The book is powerfully evocative. The drowsiness of Bidwell after all the hands have left for the fields, the joking and raillery around the dinner table among farmers and hands, the great Ohio oil field boom, the passage from bucolic town to thriving industrial city—all of this is wonderfully captured in Poor White. I have thought often of this book through the years when driving the back roads and highways of the Midwest, seeing the farmland rolling away on either side and wondering about all the untold and forever unknown histories of the people who lived upon that earth.

Farmland outside of Richland, Missouri.

Farmland outside of Richland, Missouri.

Horace Gregory, a distinguished poet and translator, wonderfully captures the qualities of Poor White in an introduction he wrote to The Portable Sherwood Anderson:

“Poor White belongs among the few books that have restored with remarkable vitality the life of an era, its hopes and desires, its conflicts between material prosperity and ethics, and its disillusionments, in a manner that stimulates the historical imagination.” Later Gregory writes that “No novel of the American small town in the Middle West evokes in the mind of its readers so much of the cultural heritage of its milieu as does Poor White; nor does Anderson in his later novels ever recapture the same richness of association, the ability to make memorable each scene in the transition from an agrarian way of living to a twentieth-century spectacle of industrial conflict with its outward display of physical comfort and wealth.”

There is one other dimension of Poor White worth noting, and it harkens back to the material at the beginning of this post about the community life of small town America.
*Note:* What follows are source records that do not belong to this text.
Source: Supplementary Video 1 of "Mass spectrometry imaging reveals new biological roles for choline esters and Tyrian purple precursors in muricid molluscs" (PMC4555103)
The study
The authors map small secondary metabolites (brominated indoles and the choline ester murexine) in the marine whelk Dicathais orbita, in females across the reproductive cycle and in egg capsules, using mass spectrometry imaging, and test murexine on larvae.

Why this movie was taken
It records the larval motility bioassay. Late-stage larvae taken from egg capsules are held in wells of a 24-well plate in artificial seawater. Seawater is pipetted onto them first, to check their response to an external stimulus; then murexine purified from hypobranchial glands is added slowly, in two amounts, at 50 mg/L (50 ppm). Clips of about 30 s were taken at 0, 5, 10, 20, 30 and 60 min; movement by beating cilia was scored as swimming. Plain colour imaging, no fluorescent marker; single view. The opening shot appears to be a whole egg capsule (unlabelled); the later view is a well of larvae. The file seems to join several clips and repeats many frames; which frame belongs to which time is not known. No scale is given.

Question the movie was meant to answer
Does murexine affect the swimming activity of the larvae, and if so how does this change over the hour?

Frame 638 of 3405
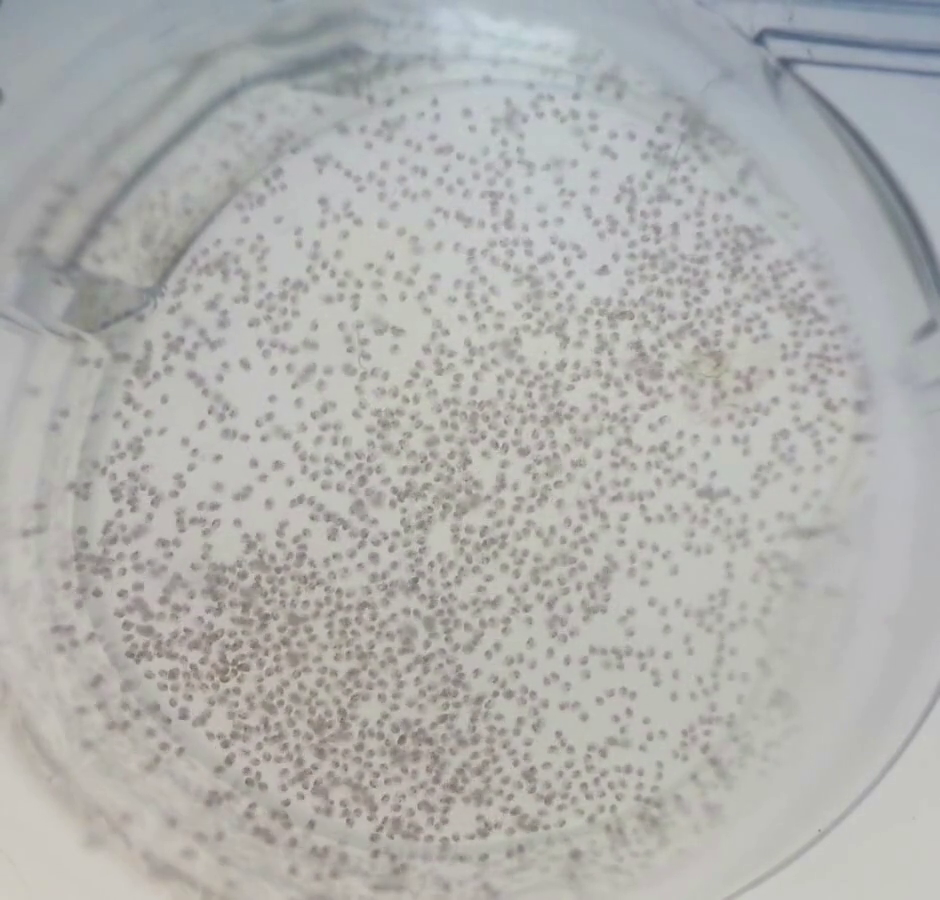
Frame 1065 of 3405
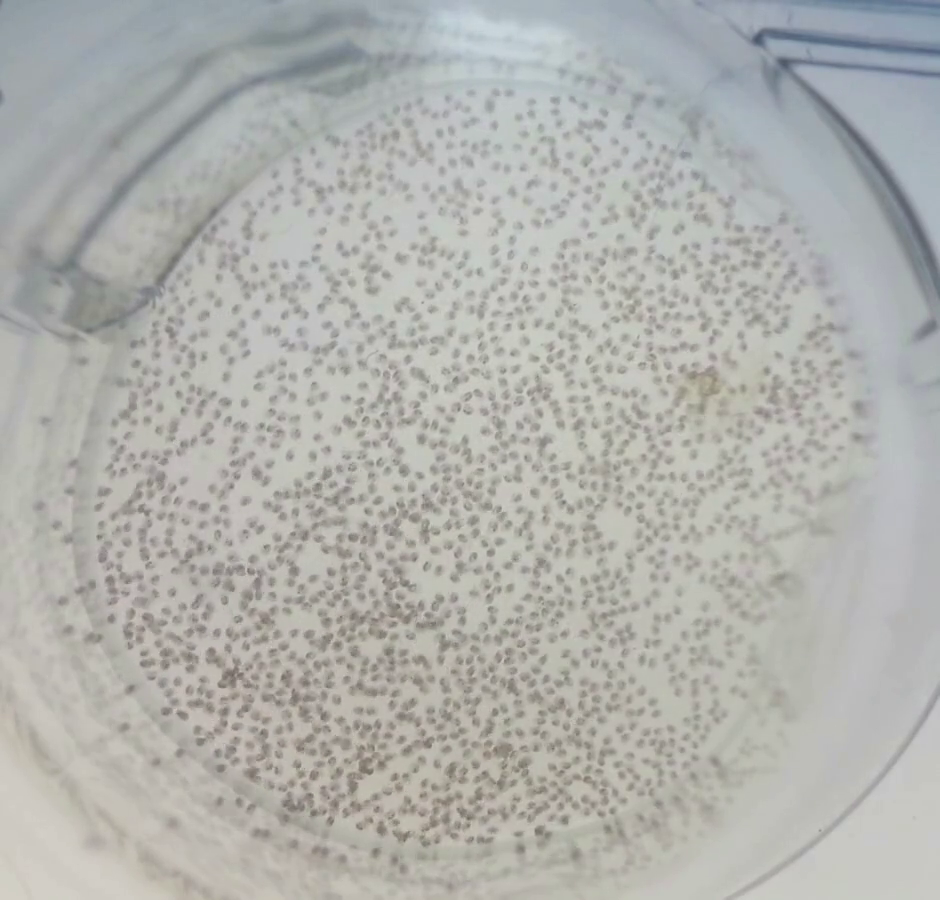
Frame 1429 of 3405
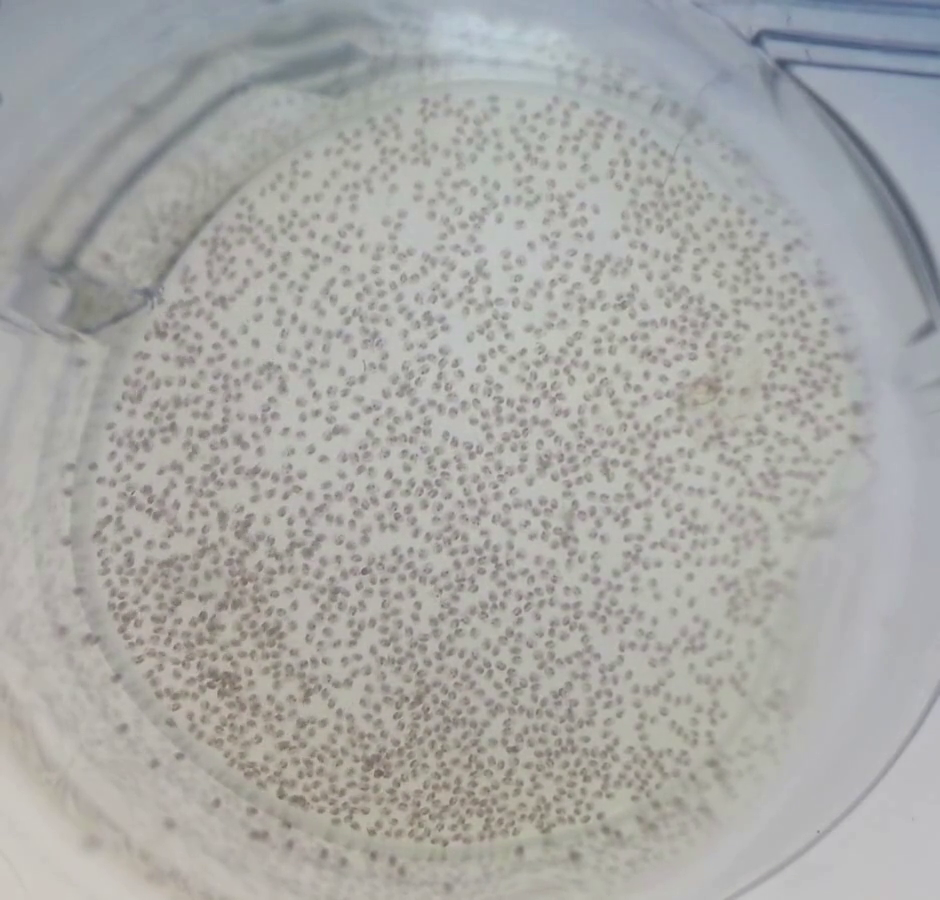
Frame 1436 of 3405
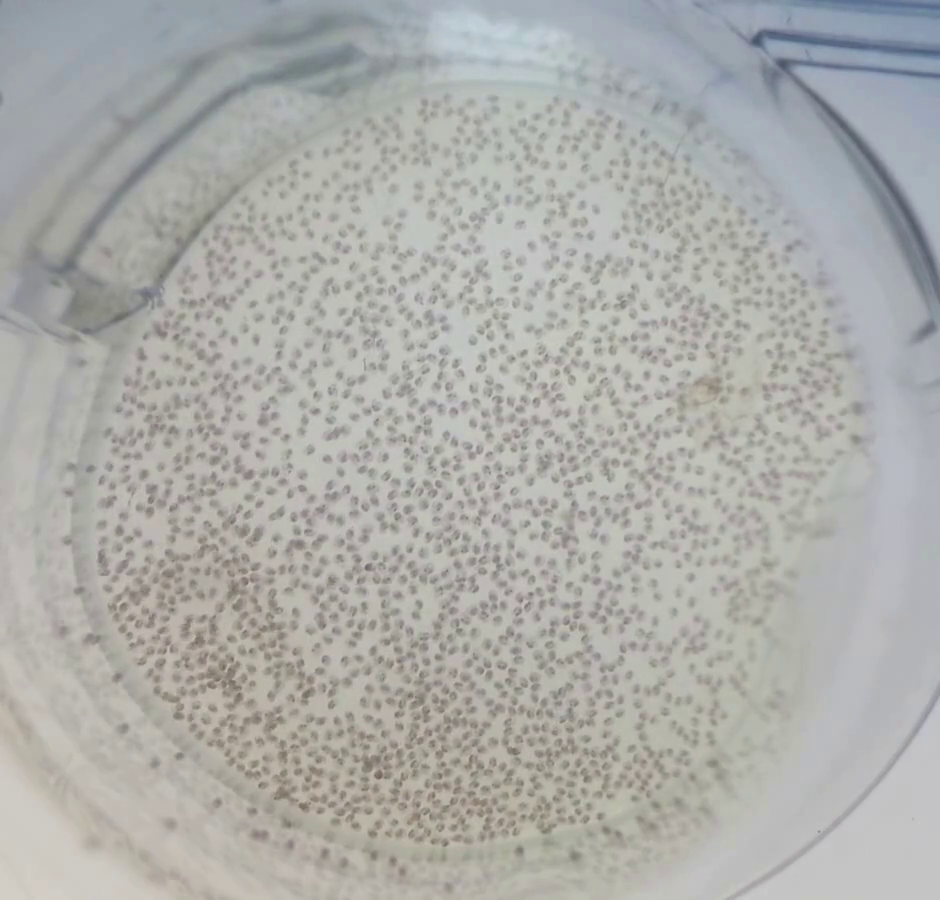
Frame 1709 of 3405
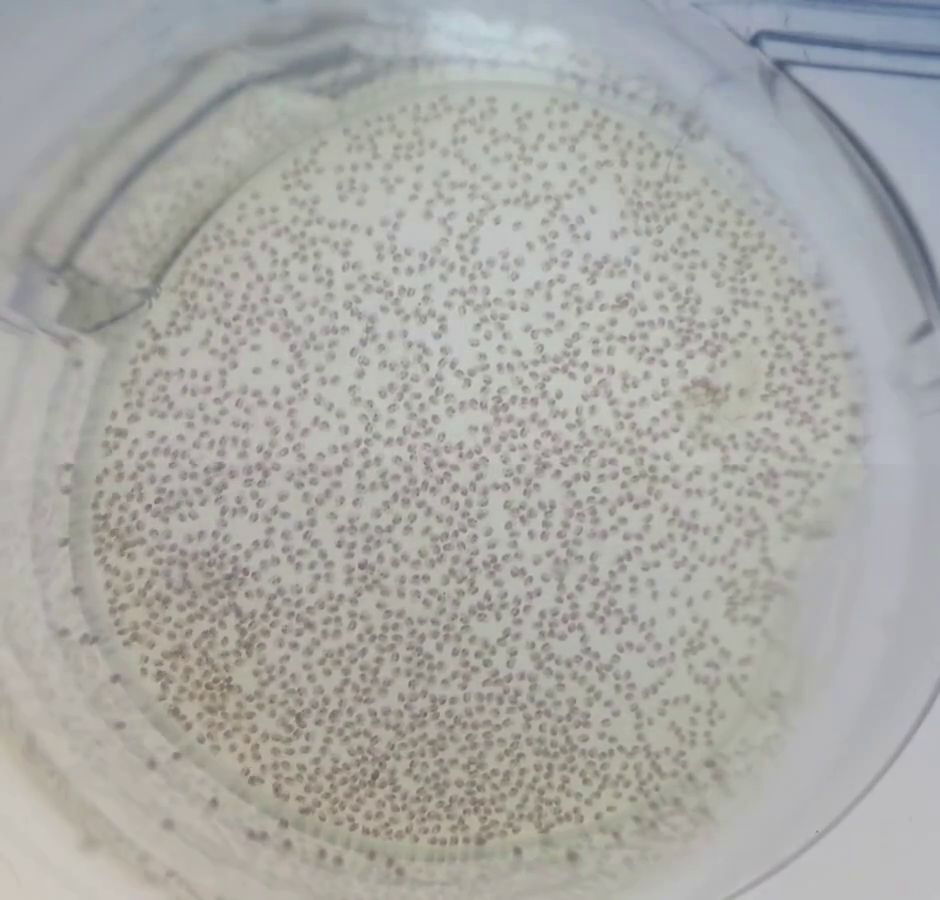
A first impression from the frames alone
Swimming is almost abolished after the second addition and largely returns within the hour. Untreated larvae keep swimming through the first pipetting: about 15-20% hold position over six frames. After the second, tinted addition stillness rises to about 98% by the end of the opening clip. It is about 94-95% at 5 and 10 min, 81% at 30 min and 39% at 60 min. The same population moves again in the same well, so most quiet larvae were not dead. Murexine is a choline ester with neuromuscular activity, so a reversible relaxant or paralytic action is the simplest reading. The identity of the second addition is inferred.

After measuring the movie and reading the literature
Whelk larvae stop, then mostly swim again
In one filmed well, swimming whelk larvae ignore a first pipetting, are almost all stopped by a second, yellowish addition in a wave crossing from right to left, and about 63% are moving again in the clip labelled 60 minutes; the paper already reports and plots the stop and recovery.

The causal part cannot be tested here: there is one movie, apparently one well, and I found no vehicle or seawater-only hour in the paper. What the larvae do is clear. After the first pipetting 934 of 1052 larvae of the whelk Dicathais orbita are scored moving. After the second, 98-100% are still by the end of the same shot. Movers number 98 of 1655 at 5 min, 27 of 1456 at 10 min, 318 of 1674 at 30 min and 966 of 1526 at 60 min. This agrees with the first reader to within a few points, apart from somewhat more swimming before dosing and at 60 min.

The fall is not a splice: all 296 consecutive pairs in the shot keep larvae in place without a break. Playback speed would have to differ about fivefold between 30 and 60 min to fake the return. The well looks the same through 30 min; for 60 min that is likely, not proven.

The stop has two parts. About half the larvae halt at once, some resume, and then stillness climbs steadily. The first part may be a startle from a harder jet. The second travels: the right strips reach a lasting 75% stillness near frames 1100-1200 and the left edge only at 1819-1963, in both halves of the well and at matched crowding. Larvae stop in place, for counts on the right hold while movers there vanish. The first jet produced no such pattern. The second had pushed a yellow plume to the lower right, so a spreading solute is the natural reading; but tint did not track stillness, so that remains inference. At 30 min most larvae are slow rather than stopped: 80% hold position over six frames, 24% over sixty.

The paper already reports the main result. The text calls murexine a temporary tranquiliser and Figure 6a plots the fall and return for n = 12. Methods put seawater first and murexine second, supporting the first reader's guess about the addition. The figure's recovery at 30 min is faster than my strict measure, but closer if any movement counts. Its percent axis runs to 800.

Murexine as the agent is probable, not shown. Methods say 'semi-purified', and the supplement's NMR found tyrindoxyl sulfate and choline with murexine in the extract. A muscular cause is also untested, since these larvae swim by cilia. I score it low: the finding is the paper's own, and only the one-well front is additional.

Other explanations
1. Startle or settling after a harder jet and bubble. FOR: prompt stop to about 50%, partly relaxing by 859; higher on the right at 571. AGAINST: first jet gave no stillness (a gentler jet, so an imperfect control); the late rise to 99% and the front; quiet at 10 min (27 of 1456 moving). Probably explains the early part; about 7% as the whole cause.
2. Co-extracted compounds, residual solvent, pH or salinity. FOR: 'semi-purified', tinted, tyrindoxyl sulfate and choline found with murexine in the extract analysed by NMR, no vehicle control found. AGAINST: nothing in the movie; purified further before the assay. About 25%.
3. Playback speed. AGAINST: the decline is one shot; to make the 60 min figure (0.37 at 6 frames) out of 30 min behaviour (0.37 at 30 frames) needs about 5-fold, and out of the end of the opening clip (0.72 still at 150 frames) more than 25-fold. About 3% as the cause of the return; smaller differences not excluded.
4. Different wells. Bubble and debris persist to 30 min and bristles at the bubble corner match between opening and 10 min. AGAINST same well at 60 min: other optics, changed bubble, debris not at its old place; larval count (about 1500) and plate geometry agree. Likely the same well, not proven.
5. Swimmers migrating left. AGAINST: right-strip counts constant while movers vanish.
6. Crowding or focus making one side look still. AGAINST: flat baseline (403), flat at 30 min, same gradient at matched neighbour distance. Partly FOR: the right is somewhat stiller at 60 min (0.50 against 0.32).

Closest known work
PMC4555103 (source, opened): same assay and same result, plotted for n = 12. Left as new: the right-to-left arrest front and slow movement at 30 min, one well only.
PMC3705410 (review of D. orbita, opened at passages): murexine blocks neuromuscular transmission with nicotinic action and paralyses skeletal muscle; same agent, no larval test in the passages found.
PMC6273837 (opened at passages): muscle-relaxing choline esters and extraction chemistry; no larval assay in the passages found.
PMC4962025 (opened by word search; no match for larva, tranquil or egg capsule).
PMC3826136 (not opened, abstract): brominated indoles active on cancer cells; lead for rival 2.
PMC5826266 (not opened, abstract): reversible anaesthesia of cephalopods with magnesium chloride or ethanol; same kind of effect, other agents and animals.
PMC5531833 (not opened, abstract): cholinergic ciliomotor neurons in an annelid larva; lead for a ciliary route.
The squid egg-fluid tranquiliser is known to me only through the source paper's text.

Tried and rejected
Raw frame differencing: same U-shape but confounded by focus and exposure. Tint as a dose map: failed, rho -0.11 to 0.33, and white balance drifts. Bulk flow: neighbouring movers' direction agreement was mostly within 0.2 of zero; exceptions (0.35 and 0.52 at 2707 with few movers; 0.83 at 349 during a 20 px camera shift) are from camera movement or small numbers. This is weak evidence, since fast larvae can be mismatched. Long-gap stillness at 10 min is erratic (0.46, 0.33, 0.46), from camera jitter, and unused. Mover speeds were not compared, as larvae outrun the search window. Migration, crowding and splice tests came out against those readings. The first report contained a wrong paper id, now removed. Searches for other larval murexine assays found only the source paper.

McVey, by the end of the book, has not only taken stock of what has happened to Bidwell. His marriage to Clara Butterworth and the future of their unborn child directs him back to deeper needs within himself—his need to love another person, to be more truly connected to others, to find meaning in life beyond worldly success. The things that separate one person from another, especially men from women, were an important concern for Anderson. His work is filled with people who yearn for connection, who are bursting with unlived life, who ache for relations with others that are anchored in real values.

Sherwood Anderson in later years.

Sherwood Anderson in later years.

The Midwest is home to culture aplenty now, but our American economy still leaves too many victims in its wake, and our small communities especially have been profoundly damaged by the terms by which we live. We face a new threat to community life from the isolation and anomie bred by technology. We are in some ways as mute and disconnected as any character in these books of long ago, while we face threats unimaginable in the heyday of Edgar Lee Masters and Sherwood Anderson. This deeper search for reconciliation and connections remains with us. Our country’s recent confrontations with the long and bitter heritage of racism underscore the need for all of us to live in right relation as one people. As another Midwestern writer of a different kind—John Mellencamp—once put it, “the air could be cleaner/and the water could too/ but what we do to each other/ are the worst things that we do.”

Patrick Kerin

Sources:

Poor White by Sherwood Anderson, New Directions Publishing Corporation, New York, 1993. First published in 1920.

Sherwood Anderson by Rex Burbank. Twayne Publishers, Boston, 1964.

The Portable Sherwood Anderson, edited and with an introduction by Horace Gregory. The Viking Press, New York, 1949.

“Another Sunny Day, 12/25” by John Mellencamp and George Green from the album “Dance Naked.” Mercury, 1994.